La enfermería del trabajo juega un papel clave en la promoción de entornos laborales seguros y saludables. Como disciplina en constante evolución, su relevancia dentro de la salud ocupacional crece a medida que las organizaciones y empleadores refuerzan sus estrategias de prevención de enfermedades y riesgos laborales.
En el editorial publicado en Medicina y Seguridad del Trabajo, la autora Esperanza María Alonso Jiménez destaca la interconexión entre la salud laboral, la salud pública y la enfermería del trabajo. Mientras la salud laboral se enfoca en el bienestar físico, mental y social de los trabajadores, la enfermería del trabajo aporta un enfoque integral para la prevención y el manejo de riesgos en el entorno laboral.

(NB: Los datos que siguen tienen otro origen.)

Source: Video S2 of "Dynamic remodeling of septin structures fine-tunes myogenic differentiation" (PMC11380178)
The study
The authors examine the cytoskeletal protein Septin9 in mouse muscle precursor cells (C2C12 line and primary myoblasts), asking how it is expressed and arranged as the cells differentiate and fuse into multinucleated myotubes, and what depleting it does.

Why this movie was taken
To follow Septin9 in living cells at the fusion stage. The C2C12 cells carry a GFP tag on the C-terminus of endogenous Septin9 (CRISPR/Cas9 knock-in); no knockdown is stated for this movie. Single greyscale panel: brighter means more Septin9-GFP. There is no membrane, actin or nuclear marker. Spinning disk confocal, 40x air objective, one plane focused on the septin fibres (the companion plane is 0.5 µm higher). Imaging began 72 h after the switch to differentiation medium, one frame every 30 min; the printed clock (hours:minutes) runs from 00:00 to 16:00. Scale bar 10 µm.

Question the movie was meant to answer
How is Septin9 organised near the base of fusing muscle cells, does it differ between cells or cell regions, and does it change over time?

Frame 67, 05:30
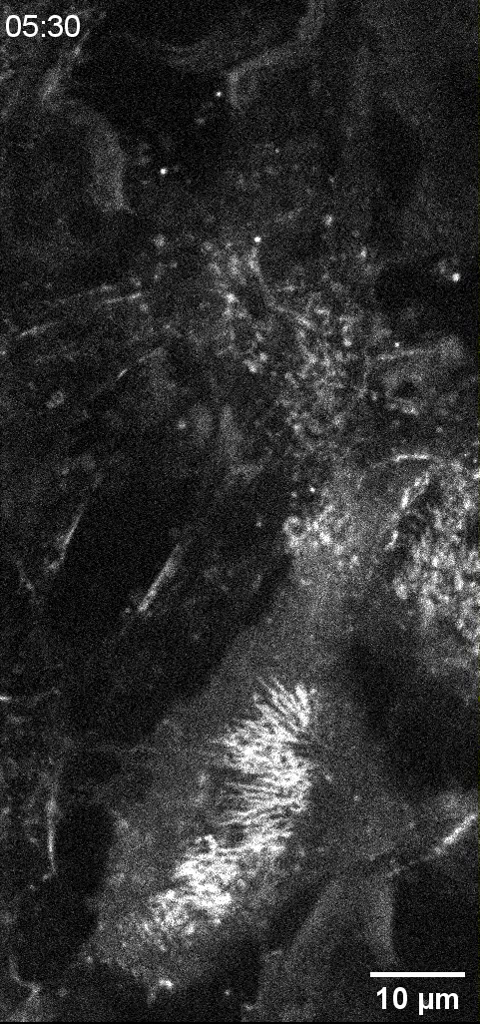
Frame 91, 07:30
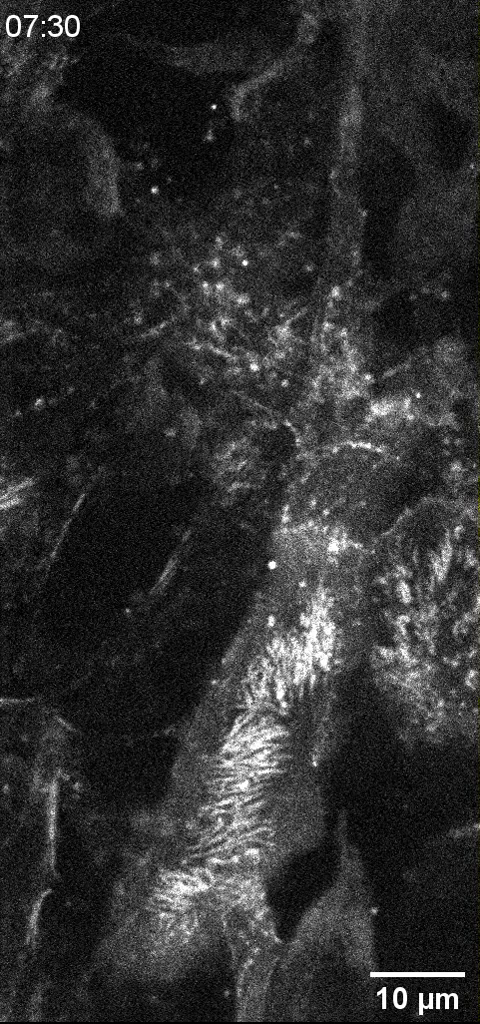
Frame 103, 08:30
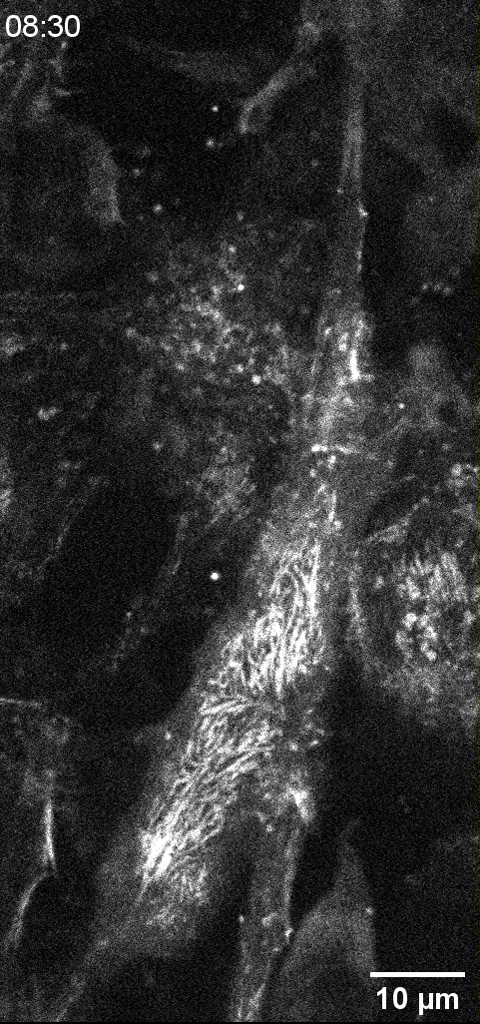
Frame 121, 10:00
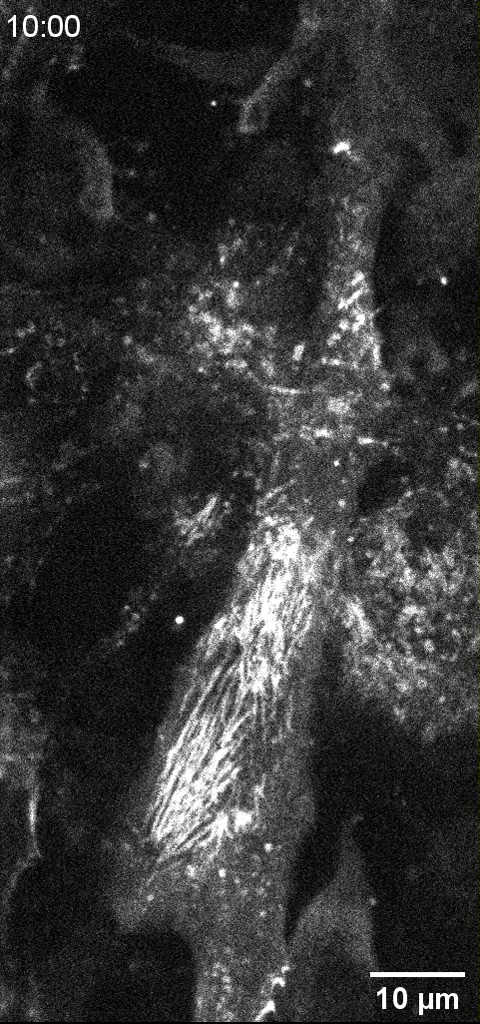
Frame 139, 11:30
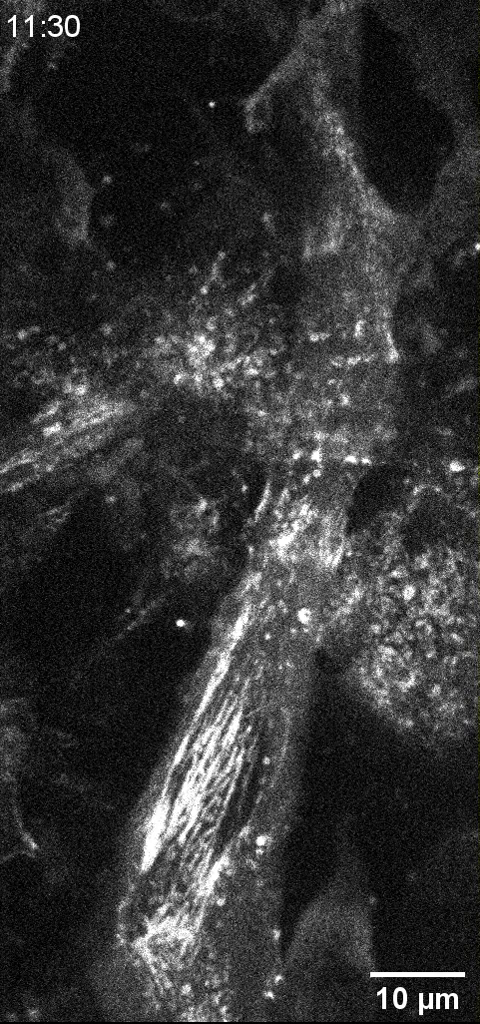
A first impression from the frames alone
A long-lived crosswise septin ladder turns lengthwise from both ends toward the middle, leaving a short-lived seam. Seen: ribs lie across the cell from 00:00 to about 07:00. The upper block is lengthwise by 07:30, the lowest ribs tilt by 08:00, a crosswise seam remains in the middle at 08:30, and the array is aligned by 09:00 to 09:30. The order is inherited for hours and then lost in about two, as a front from each end rather than everywhere at once. Inference: alignment spreads from the poles, perhaps as tension builds there during elongation, or by templating on filaments that are already lengthwise. The background predicts rearrangement but not an end-to-middle order.

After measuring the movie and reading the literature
Septin array turns lengthwise, ends before middle
In one of one fusing muscle cell filmed, a patch of septin filaments that had lain obliquely across the cell for hours became lengthwise between about 6.5 and 9 hours, with the two ends ahead of the middle in two half-hourly images; what drives this, and whether filaments turned or were rebuilt, is untested.

First, what cannot be tested. Only one fusing cell was filmed (n = 1 of 1), one image per half hour, with no actin, force or nuclear label. Cause, repeatability, and whether filaments turn or are rebuilt remain open.

A newly fused muscle cell must change from a compact shape to a long tube, and its basal septin filaments change with it. That change is real here. The body of the Septin9 array lay mostly 45-65 degrees off its long axis from 3 to 7 h and within about 14 degrees by 9-9.5 h.

The claimed order is partly there. Both ends are ahead of the middle in two images: the lengthwise fractions for top, middle and bottom are 0.64, 0.26 and 0.55 at 08:00, and 0.74, 0.53 and 0.82 at 08:30, with confidence intervals for the differences above zero. But at 07:30 the bottom was behind the middle, and one bin at 19 um breaks the order. So the bottom overtook the middle within one interval; a front travelling steadily upward is not shown.

Two features change the meaning. Much of the upper lengthwise block is new: that region held little coherent array before 6.5 h, and its fibres appear already at mostly 20-30 degrees. And the seam is not short-lived. A reversal of fibre tilt sits near 11-17 um, in the upper third, from about 3 h onward, and the two sides close towards the axis with opposite handedness, which speaks against one rigid turn with a nucleus.

I ran the missing shape test on the companion plane. Mid-cell width fell from 26-27 um at 6.0 h to 15-17 um at 7.5 h, at three thresholds, before the lower block turned. Width from the basal plane showed no clean trend, and the bottom could not be measured because a neighbour joined the outline. My best explanation, about 60%, is that the array follows local cell shape with regional rebuilding. This is inference from timing in one cell. The companion plane shows no lengthwise layer above; a focus effect below is not excluded.

The source paper says filaments 'mixed and reorganized' after fusion and prints crosswise, mixed and lengthwise insets in Figure 5. Figures 4, S5 and S6 show other, mostly fixed, cells; S6A has lengthwise septins beside lengthwise actin. Alignment of actin with elongated C2C12 myoblasts is known (PMC6820726). What is left as new is the order in space and the lasting pivot, in one cell.

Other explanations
(a) Alignment front moving in from the poles by tension or templating (first reader), about 15%. For: both ends ahead of the middle at 8.0 and 8.5 h. Against: bottom behind the middle at 7.5 h, the out-of-order 19 um bin, and the upper part being largely growth; no tension or actin readout.
(b) Two arrays (receiving and invading cell) that merge and align separately, about 15%. For: a second patch joins at 4.5-5.5 h and the paper says filaments mixed. Against: the sign change already lies within the receiving cell's own array at 3-4 h.
(c) Rigid turning with the nucleus, about 5%. For: a dark oval in the companion plane seems to shift and lengthen at 7.5-9.5 h (by eye, no marker). Against: the two sides close towards the axis with opposite handedness.
(d) A separate lengthwise layer coming into focus, about 5%. For: only two planes exist. Against: intermediate angles at 11 um over hours, and no lengthwise array 0.5 um above. A layer below or a focus shift cannot be excluded.

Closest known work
PMC11380178 (opened; source, nearest): same cell, states mixing and reorganization and prints both orientations; gives no spatial order.
PMC6820726 (opened at passages; nearest outside it): C2C12 actin filaments lie along the long axis on elongated micropatterns, with nuclear orientation following shape. Same alignment to cell shape; differs in being actin, by pattern shape rather than followed in time, and not after fusion of a septin array.
PMC10378681 (opened at passages): live Septin7 filaments rearrange in migrating C2C12 cells; no fusion-stage reorientation order in the passages read.
PMC9355566 (opened at passages): Septin7 filaments colocalize with actin in myoblasts and are needed for myotube differentiation; no reorientation there.
PMC13594122 (search listing only): myoblasts as an active nematic during fusion, at tissue scale.
Left as new: the order in space and the long-standing fan pivot, in one cell.

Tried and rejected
Array mask with its own principal axis leaked into neighbours, replaced by a fixed corridor. Profile cell widths were noisy, replaced by segmentation, itself unusable at 32 um (neighbour included) and cut by the window at the top. Drift by phase correlation unreliable, not used. Right-hand cell as a repeat: coherence 0.02-0.19, no usable orientation. Video S1 array: fibre angle stays about 131-152 deg in frames 5-26 (coherence 0.29-0.64), so the measure finds a stable array; later frames lose coherence and the mask merges with other cells. Bottom-first as a steady front: rejected, since the bottom was behind at 7.5 h. Searches listed no report of this order; titles and abstracts only.

Las competencias de los enfermeros del trabajo están evolucionando hacia áreas clave como la gestión de riesgos laborales, la salud mental en el trabajo, la ergonomía y salud postural, la promoción de la salud y prevención de enfermedades, y la gestión de casos y rehabilitación. Su labor es esencial para identificar riesgos ocupacionales, apoyar la salud mental de los trabajadores, mejorar la ergonomía en los espacios de trabajo y coordinar la recuperación de empleados afectados por enfermedades o accidentes laborales.
Para fortalecer su impacto, la autora enfatiza la importancia de la formación continua, el desarrollo de habilidades de liderazgo y la creación de redes de colaboración. La actualización en normativas y avances en salud ocupacional permitirá a estos profesionales ejercer un rol más influyente en la seguridad y bienestar de los trabajadores.
El empoderamiento de la enfermería del trabajo no solo beneficia a los profesionales del sector, sino que también impulsa la construcción de entornos laborales más saludables y sostenibles.